=== Begin Enclosure ===
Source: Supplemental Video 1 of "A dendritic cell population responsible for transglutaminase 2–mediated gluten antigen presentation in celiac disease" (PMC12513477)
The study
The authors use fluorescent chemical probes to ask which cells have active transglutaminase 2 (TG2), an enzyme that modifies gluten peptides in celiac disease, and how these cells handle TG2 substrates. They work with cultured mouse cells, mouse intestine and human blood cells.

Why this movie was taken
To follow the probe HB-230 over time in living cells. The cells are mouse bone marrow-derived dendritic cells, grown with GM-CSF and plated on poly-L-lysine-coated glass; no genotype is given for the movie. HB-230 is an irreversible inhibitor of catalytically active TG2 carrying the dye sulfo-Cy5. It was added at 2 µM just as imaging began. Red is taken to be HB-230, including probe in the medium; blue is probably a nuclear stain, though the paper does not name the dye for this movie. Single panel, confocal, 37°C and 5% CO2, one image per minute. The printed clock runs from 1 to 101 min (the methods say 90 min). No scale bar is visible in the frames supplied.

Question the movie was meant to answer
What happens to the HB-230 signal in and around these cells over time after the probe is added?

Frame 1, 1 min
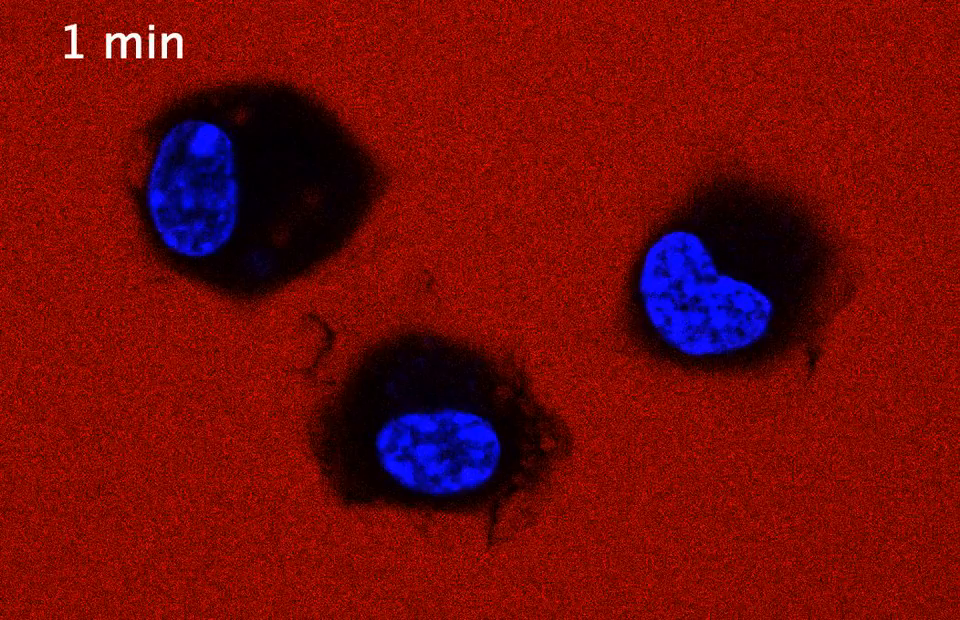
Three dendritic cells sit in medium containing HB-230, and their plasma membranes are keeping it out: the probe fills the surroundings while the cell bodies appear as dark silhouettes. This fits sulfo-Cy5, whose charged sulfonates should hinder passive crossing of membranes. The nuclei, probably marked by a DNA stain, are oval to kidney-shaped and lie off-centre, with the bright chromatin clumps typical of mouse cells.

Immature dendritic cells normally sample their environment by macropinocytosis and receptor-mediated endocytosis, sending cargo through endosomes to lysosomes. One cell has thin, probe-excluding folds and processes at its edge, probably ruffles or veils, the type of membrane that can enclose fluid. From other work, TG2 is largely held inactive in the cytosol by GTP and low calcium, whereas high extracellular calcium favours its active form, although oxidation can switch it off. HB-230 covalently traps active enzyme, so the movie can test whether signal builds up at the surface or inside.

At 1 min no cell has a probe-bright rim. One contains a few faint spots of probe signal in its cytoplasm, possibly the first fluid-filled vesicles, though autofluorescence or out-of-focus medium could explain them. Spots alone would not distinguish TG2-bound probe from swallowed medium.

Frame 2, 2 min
=== End Enclosure ===
* **Exercise requirements**
Pictures aside, repeat every entry exactly as written.

* **Exercise result**
Source: Supplemental Video 1 of "A dendritic cell population responsible for transglutaminase 2–mediated gluten antigen presentation in celiac disease" (PMC12513477)
The study
The authors use fluorescent chemical probes to ask which cells have active transglutaminase 2 (TG2), an enzyme that modifies gluten peptides in celiac disease, and how these cells handle TG2 substrates. They work with cultured mouse cells, mouse intestine and human blood cells.

Why this movie was taken
To follow the probe HB-230 over time in living cells. The cells are mouse bone marrow-derived dendritic cells, grown with GM-CSF and plated on poly-L-lysine-coated glass; no genotype is given for the movie. HB-230 is an irreversible inhibitor of catalytically active TG2 carrying the dye sulfo-Cy5. It was added at 2 µM just as imaging began. Red is taken to be HB-230, including probe in the medium; blue is probably a nuclear stain, though the paper does not name the dye for this movie. Single panel, confocal, 37°C and 5% CO2, one image per minute. The printed clock runs from 1 to 101 min (the methods say 90 min). No scale bar is visible in the frames supplied.

Question the movie was meant to answer
What happens to the HB-230 signal in and around these cells over time after the probe is added?

Frame 1, 1 min
Three dendritic cells sit in medium containing HB-230, and their plasma membranes are keeping it out: the probe fills the surroundings while the cell bodies appear as dark silhouettes. This fits sulfo-Cy5, whose charged sulfonates should hinder passive crossing of membranes. The nuclei, probably marked by a DNA stain, are oval to kidney-shaped and lie off-centre, with the bright chromatin clumps typical of mouse cells.

Immature dendritic cells normally sample their environment by macropinocytosis and receptor-mediated endocytosis, sending cargo through endosomes to lysosomes. One cell has thin, probe-excluding folds and processes at its edge, probably ruffles or veils, the type of membrane that can enclose fluid. From other work, TG2 is largely held inactive in the cytosol by GTP and low calcium, whereas high extracellular calcium favours its active form, although oxidation can switch it off. HB-230 covalently traps active enzyme, so the movie can test whether signal builds up at the surface or inside.

At 1 min no cell has a probe-bright rim. One contains a few faint spots of probe signal in its cytoplasm, possibly the first fluid-filled vesicles, though autofluorescence or out-of-focus medium could explain them. Spots alone would not distinguish TG2-bound probe from swallowed medium.

Frame 2, 2 min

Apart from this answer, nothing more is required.